BEGIN

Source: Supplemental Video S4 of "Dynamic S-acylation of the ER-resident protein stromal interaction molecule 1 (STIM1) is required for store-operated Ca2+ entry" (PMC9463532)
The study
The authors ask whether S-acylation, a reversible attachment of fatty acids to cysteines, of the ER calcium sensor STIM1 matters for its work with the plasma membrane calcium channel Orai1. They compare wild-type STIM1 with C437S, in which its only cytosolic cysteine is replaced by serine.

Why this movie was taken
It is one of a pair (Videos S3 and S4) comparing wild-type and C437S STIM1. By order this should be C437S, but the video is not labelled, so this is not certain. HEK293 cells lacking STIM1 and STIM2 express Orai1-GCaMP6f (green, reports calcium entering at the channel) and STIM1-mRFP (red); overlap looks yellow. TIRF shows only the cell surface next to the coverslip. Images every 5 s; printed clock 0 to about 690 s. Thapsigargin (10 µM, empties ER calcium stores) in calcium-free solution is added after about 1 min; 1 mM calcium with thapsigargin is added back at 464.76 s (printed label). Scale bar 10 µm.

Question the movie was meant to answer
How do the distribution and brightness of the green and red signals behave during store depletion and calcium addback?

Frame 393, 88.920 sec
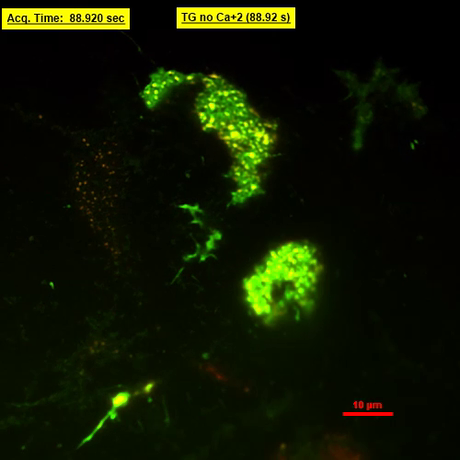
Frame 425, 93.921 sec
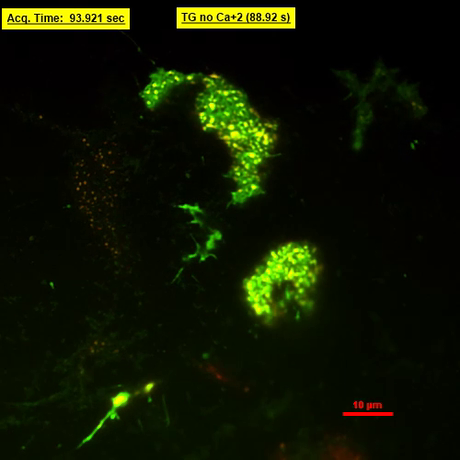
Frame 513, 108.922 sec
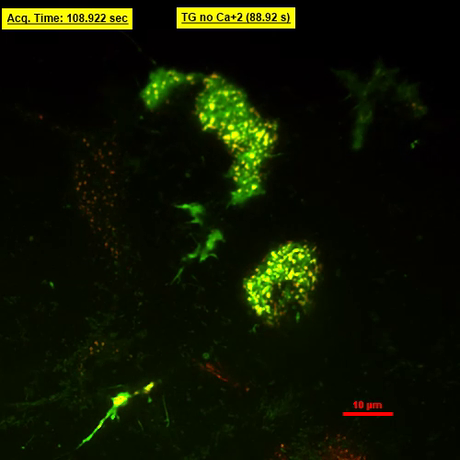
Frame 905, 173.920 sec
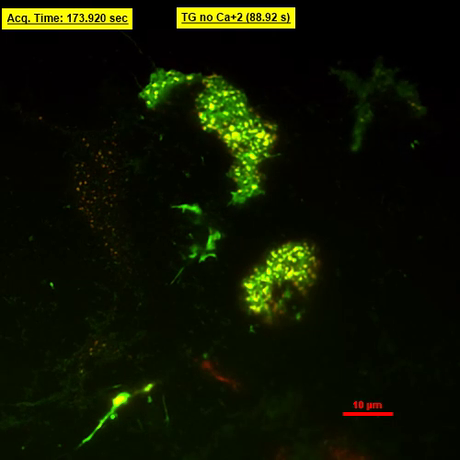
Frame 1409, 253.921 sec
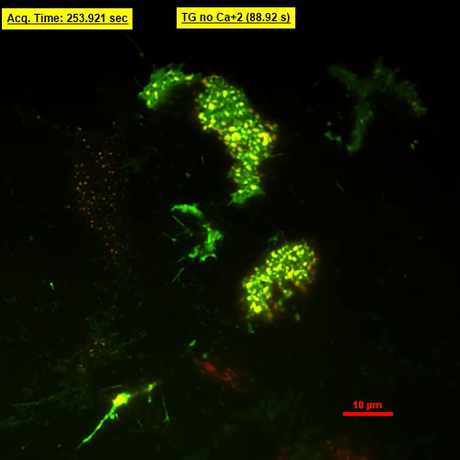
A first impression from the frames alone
STIM1 gathers as an expanding mesh rather than discrete puncta, and this site then gives a strong calcium response. Frames: a short STIM1-mRFP streak widens over several minutes of depletion into a mesh of strands and spots, with little Orai1-GCaMP6f. At addback GCaMP6f rises over the existing mesh while STIM1 stays level, then recedes. Established knowledge: gating depends on the STIM1:Orai1 ratio, and excess Orai1 can reduce current. Inference: high local STIM1 per channel may make this site efficient, whereas Orai1-rich footprints are under-gated. The growth could also be ER following a spreading cell, with no store-dependent recruitment; dim GCaMP6f also makes proportional gains look larger.

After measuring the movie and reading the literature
Calcium sensor patch grows; its response is ordinary
In one small cell footprint carrying a mutant calcium sensor, the sensor widened from a thin streak into a mesh while stores emptied, but the calcium signal when calcium returned was a modest rise above a near-zero baseline, and one movie cannot show that a high sensor-to-channel ratio caused it.

The decisive tests are missing: no run without thapsigargin, no ER marker, no calcium-insensitive channel tag, one footprint. Cause is therefore untested.

What is seen is real. Below the bright notched cell, a STIM1 streak of about 6 µm2 widens to about 44 µm2 by 450 s; its long axis soon holds near 10.5 µm while its width more than doubles. It becomes strands and a loop with some spots. Red in a punctate cell stays flat, so gain or focus is not the cause. A slight rise precedes drug, and no frames cover 56-89 s, so onset is not exactly fixed. At addback green goes from 10.05±0.29 to 21.4 while red barely moves, then declines. The frames are blurred at first, but green persists after refocus.

'Strong' does not hold. The mesh gains 11 grey levels, the bright cell 31, four wild-type regions 27-81. Its relative gain, +94%, is the largest of eight regions here, but the baseline is tiny and partly tracks red (r 0.986). Depending on how much red is subtracted, the peak is 1.1-1.35 times the first frames or 1.6-1.9 times the later pre-drug level. The paper reports C437S recovering on average to the level before calcium removal; this site is at or modestly above that, as are other growing or dim footprints.

The ratio idea is unsupported, not disproved. For it: four of four wild-type regions rank by ratio, and block correlations are positive. Against it: in this movie eight regions give a rank correlation near 0.2; ratio 1.70 gains 4%; a patch with weak STIM1 gains 58%; within the mesh gain is lower where STIM1 is brighter (rho -0.50), though STIM1 also moves there. Green mixes calcium with channel amount, so no true ratio can be read.

Growth could be recruitment: STIM1 enlarges surface ER clusters after thapsigargin (PMC4406124). It could also be shape change: two of four green footprints enlarge too, but one is flat and one shrinks. The strand form has precedent in C437S cells without Orai (Supplemental Fig. 5). No expanding mesh appears in the other three movies.

Figure 4A and Supplemental Fig. 4 show this field labelled C437S, patch included; its wild-type partner is file mmc2.

Verdict: a real, single, ordinary footprint; what remains new is only its time course.

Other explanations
1) High STIM1 per Orai1 makes the site efficient: about 8%, inferred from n=1 site.
For: the mesh has the highest red/green (2.75) and highest relative gain (+94%) of 8 regions. In WT, all 4 of 4 regions rank by ratio (1.05/+138%, 0.88/+109%, 0.46/+71%, 0.43/+46%). Block dG/G against R/G: rho 0.36 here, 0.50 in WT; block dG against R: 0.39 and 0.62. These share G, blocks are not independent, and Ca-sensitive green cannot give the real ratio.
Against: over the 8 regions of this movie the rank correlation, worked by hand from a check, is only about 0.2. The next-highest ratio (left, 1.70) gains +4%. The bottom cell (0.68) gains 30.8 levels and more per unit red (0.50 against 0.34). The lower patch (weak STIM1, ratio about 0.55) gains +58%. Within the mesh, dG falls with STIM1 (rho -0.50, smoothed non-independent pixels), though it also falls with starting green (-0.46); left half +7.3, right half +14.0, while red fell on the left (45.9 to 42.3) and rose on the right (32.6 to 39.1), so moving STIM1 may explain part.
2) Relative gain inflated by a dim baseline and red-to-green display bleed: 75% for 'strong'. Against: the flat scale bar shows about 2% green, and no universal bleed value was found; co-arriving Orai1 fits too.
3) Focus artefact alone: 5%. Addback frames are blurred, but green persists after refocus with level red.
4) Spreading or settling alone, no store dependence: 25%; not excludable (overlaps with the best explanation).
5) C437S-specific failure to form puncta: possible, untestable here; large cells in this movie do show bright spots.

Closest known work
Nearest: PMC9463532 (source, opened): same field, average recovery to resting level, strand-like C437S STIM1 without Orai (Supplemental Fig. 5). Left over: the time course of one widening mesh with a weak addback signal.
PMC4406124 (opened, passages): STIM1 in Stim1/2 DKO fibroblasts enlarges TIRF clusters and expands cortical ER cisternae after thapsigargin. Same: surface STIM1 area grows after depletion. Different: WT STIM1, clusters and EM cisternae over many cells, no C437S mesh.
PMC7958290 (opened, passages): STIM1 and Orai1 amounts matter and overexpression perturbs junctions; endogenous STIM1 accumulation is complete by about 4 min, growth here continues to about 6 min or more. It cites Hoover & Lewis 2011 on stoichiometry (not opened; not found in search).
PMC6408583 (opened, passages): 230-280 nm STIM1 rings with E-Syt1, far smaller than the loop here.
PMC4785603 (opening of abstract only): STIM1-competent junctions redistribute in migrating cells.

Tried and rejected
Repeated frames: 132 distinct acquisitions isolated first. Global focus, gain or bleaching as cause of red growth: rejected by flat red in the left punctate cell. Focus as sole cause of the green rise: rejected by persistence after refocus. Saturation: none in the mesh, 3-8% of pixels in bright cells, so their gain is underestimated. A fixed 25% bleed: not established (scale bar about 2%, pixel slope 0.157), hence a 0.15-0.25 range. Ratio hypothesis: fails among this movie's 8 regions and inside the mesh, but the 4 WT regions and block correlations run with it; confounded, not disproved. Recovery equal to rest: not exact, since peak exceeds the later pre-TG level 1.6-1.9 times; the fixed mask is drawn on the late shape, which favours gain in any growing footprint (also notched 25.1 to 71.0, upper-right 10.5 to 30.3, lower 6.9 to 15.0, pre-TG to peak). A check whole-ROI numbers superseded by masks. E-Syt1-like rings: wrong scale.

END

> _ASSIGNMENT_
For this step, transcribe all the material above exactly and drop the images.

> _TASK ANSWER_
Source: Supplemental Video S4 of "Dynamic S-acylation of the ER-resident protein stromal interaction molecule 1 (STIM1) is required for store-operated Ca2+ entry" (PMC9463532)
The study
The authors ask whether S-acylation, a reversible attachment of fatty acids to cysteines, of the ER calcium sensor STIM1 matters for its work with the plasma membrane calcium channel Orai1. They compare wild-type STIM1 with C437S, in which its only cytosolic cysteine is replaced by serine.

Why this movie was taken
It is one of a pair (Videos S3 and S4) comparing wild-type and C437S STIM1. By order this should be C437S, but the video is not labelled, so this is not certain. HEK293 cells lacking STIM1 and STIM2 express Orai1-GCaMP6f (green, reports calcium entering at the channel) and STIM1-mRFP (red); overlap looks yellow. TIRF shows only the cell surface next to the coverslip. Images every 5 s; printed clock 0 to about 690 s. Thapsigargin (10 µM, empties ER calcium stores) in calcium-free solution is added after about 1 min; 1 mM calcium with thapsigargin is added back at 464.76 s (printed label). Scale bar 10 µm.

Question the movie was meant to answer
How do the distribution and brightness of the green and red signals behave during store depletion and calcium addback?

Frame 393, 88.920 sec
Frame 425, 93.921 sec
Frame 513, 108.922 sec
Frame 905, 173.920 sec
Frame 1409, 253.921 sec
A first impression from the frames alone
STIM1 gathers as an expanding mesh rather than discrete puncta, and this site then gives a strong calcium response. Frames: a short STIM1-mRFP streak widens over several minutes of depletion into a mesh of strands and spots, with little Orai1-GCaMP6f. At addback GCaMP6f rises over the existing mesh while STIM1 stays level, then recedes. Established knowledge: gating depends on the STIM1:Orai1 ratio, and excess Orai1 can reduce current. Inference: high local STIM1 per channel may make this site efficient, whereas Orai1-rich footprints are under-gated. The growth could also be ER following a spreading cell, with no store-dependent recruitment; dim GCaMP6f also makes proportional gains look larger.

After measuring the movie and reading the literature
Calcium sensor patch grows; its response is ordinary
In one small cell footprint carrying a mutant calcium sensor, the sensor widened from a thin streak into a mesh while stores emptied, but the calcium signal when calcium returned was a modest rise above a near-zero baseline, and one movie cannot show that a high sensor-to-channel ratio caused it.

The decisive tests are missing: no run without thapsigargin, no ER marker, no calcium-insensitive channel tag, one footprint. Cause is therefore untested.

What is seen is real. Below the bright notched cell, a STIM1 streak of about 6 µm2 widens to about 44 µm2 by 450 s; its long axis soon holds near 10.5 µm while its width more than doubles. It becomes strands and a loop with some spots. Red in a punctate cell stays flat, so gain or focus is not the cause. A slight rise precedes drug, and no frames cover 56-89 s, so onset is not exactly fixed. At addback green goes from 10.05±0.29 to 21.4 while red barely moves, then declines. The frames are blurred at first, but green persists after refocus.

'Strong' does not hold. The mesh gains 11 grey levels, the bright cell 31, four wild-type regions 27-81. Its relative gain, +94%, is the largest of eight regions here, but the baseline is tiny and partly tracks red (r 0.986). Depending on how much red is subtracted, the peak is 1.1-1.35 times the first frames or 1.6-1.9 times the later pre-drug level. The paper reports C437S recovering on average to the level before calcium removal; this site is at or modestly above that, as are other growing or dim footprints.

The ratio idea is unsupported, not disproved. For it: four of four wild-type regions rank by ratio, and block correlations are positive. Against it: in this movie eight regions give a rank correlation near 0.2; ratio 1.70 gains 4%; a patch with weak STIM1 gains 58%; within the mesh gain is lower where STIM1 is brighter (rho -0.50), though STIM1 also moves there. Green mixes calcium with channel amount, so no true ratio can be read.

Growth could be recruitment: STIM1 enlarges surface ER clusters after thapsigargin (PMC4406124). It could also be shape change: two of four green footprints enlarge too, but one is flat and one shrinks. The strand form has precedent in C437S cells without Orai (Supplemental Fig. 5). No expanding mesh appears in the other three movies.

Figure 4A and Supplemental Fig. 4 show this field labelled C437S, patch included; its wild-type partner is file mmc2.

Verdict: a real, single, ordinary footprint; what remains new is only its time course.

Other explanations
1) High STIM1 per Orai1 makes the site efficient: about 8%, inferred from n=1 site.
For: the mesh has the highest red/green (2.75) and highest relative gain (+94%) of 8 regions. In WT, all 4 of 4 regions rank by ratio (1.05/+138%, 0.88/+109%, 0.46/+71%, 0.43/+46%). Block dG/G against R/G: rho 0.36 here, 0.50 in WT; block dG against R: 0.39 and 0.62. These share G, blocks are not independent, and Ca-sensitive green cannot give the real ratio.
Against: over the 8 regions of this movie the rank correlation, worked by hand from a check, is only about 0.2. The next-highest ratio (left, 1.70) gains +4%. The bottom cell (0.68) gains 30.8 levels and more per unit red (0.50 against 0.34). The lower patch (weak STIM1, ratio about 0.55) gains +58%. Within the mesh, dG falls with STIM1 (rho -0.50, smoothed non-independent pixels), though it also falls with starting green (-0.46); left half +7.3, right half +14.0, while red fell on the left (45.9 to 42.3) and rose on the right (32.6 to 39.1), so moving STIM1 may explain part.
2) Relative gain inflated by a dim baseline and red-to-green display bleed: 75% for 'strong'. Against: the flat scale bar shows about 2% green, and no universal bleed value was found; co-arriving Orai1 fits too.
3) Focus artefact alone: 5%. Addback frames are blurred, but green persists after refocus with level red.
4) Spreading or settling alone, no store dependence: 25%; not excludable (overlaps with the best explanation).
5) C437S-specific failure to form puncta: possible, untestable here; large cells in this movie do show bright spots.

Closest known work
Nearest: PMC9463532 (source, opened): same field, average recovery to resting level, strand-like C437S STIM1 without Orai (Supplemental Fig. 5). Left over: the time course of one widening mesh with a weak addback signal.
PMC4406124 (opened, passages): STIM1 in Stim1/2 DKO fibroblasts enlarges TIRF clusters and expands cortical ER cisternae after thapsigargin. Same: surface STIM1 area grows after depletion. Different: WT STIM1, clusters and EM cisternae over many cells, no C437S mesh.
PMC7958290 (opened, passages): STIM1 and Orai1 amounts matter and overexpression perturbs junctions; endogenous STIM1 accumulation is complete by about 4 min, growth here continues to about 6 min or more. It cites Hoover & Lewis 2011 on stoichiometry (not opened; not found in search).
PMC6408583 (opened, passages): 230-280 nm STIM1 rings with E-Syt1, far smaller than the loop here.
PMC4785603 (opening of abstract only): STIM1-competent junctions redistribute in migrating cells.

Tried and rejected
Repeated frames: 132 distinct acquisitions isolated first. Global focus, gain or bleaching as cause of red growth: rejected by flat red in the left punctate cell. Focus as sole cause of the green rise: rejected by persistence after refocus. Saturation: none in the mesh, 3-8% of pixels in bright cells, so their gain is underestimated. A fixed 25% bleed: not established (scale bar about 2%, pixel slope 0.157), hence a 0.15-0.25 range. Ratio hypothesis: fails among this movie's 8 regions and inside the mesh, but the 4 WT regions and block correlations run with it; confounded, not disproved. Recovery equal to rest: not exact, since peak exceeds the later pre-TG level 1.6-1.9 times; the fixed mask is drawn on the late shape, which favours gain in any growing footprint (also notched 25.1 to 71.0, upper-right 10.5 to 30.3, lower 6.9 to 15.0, pre-TG to peak). A check whole-ROI numbers superseded by masks. E-Syt1-like rings: wrong scale.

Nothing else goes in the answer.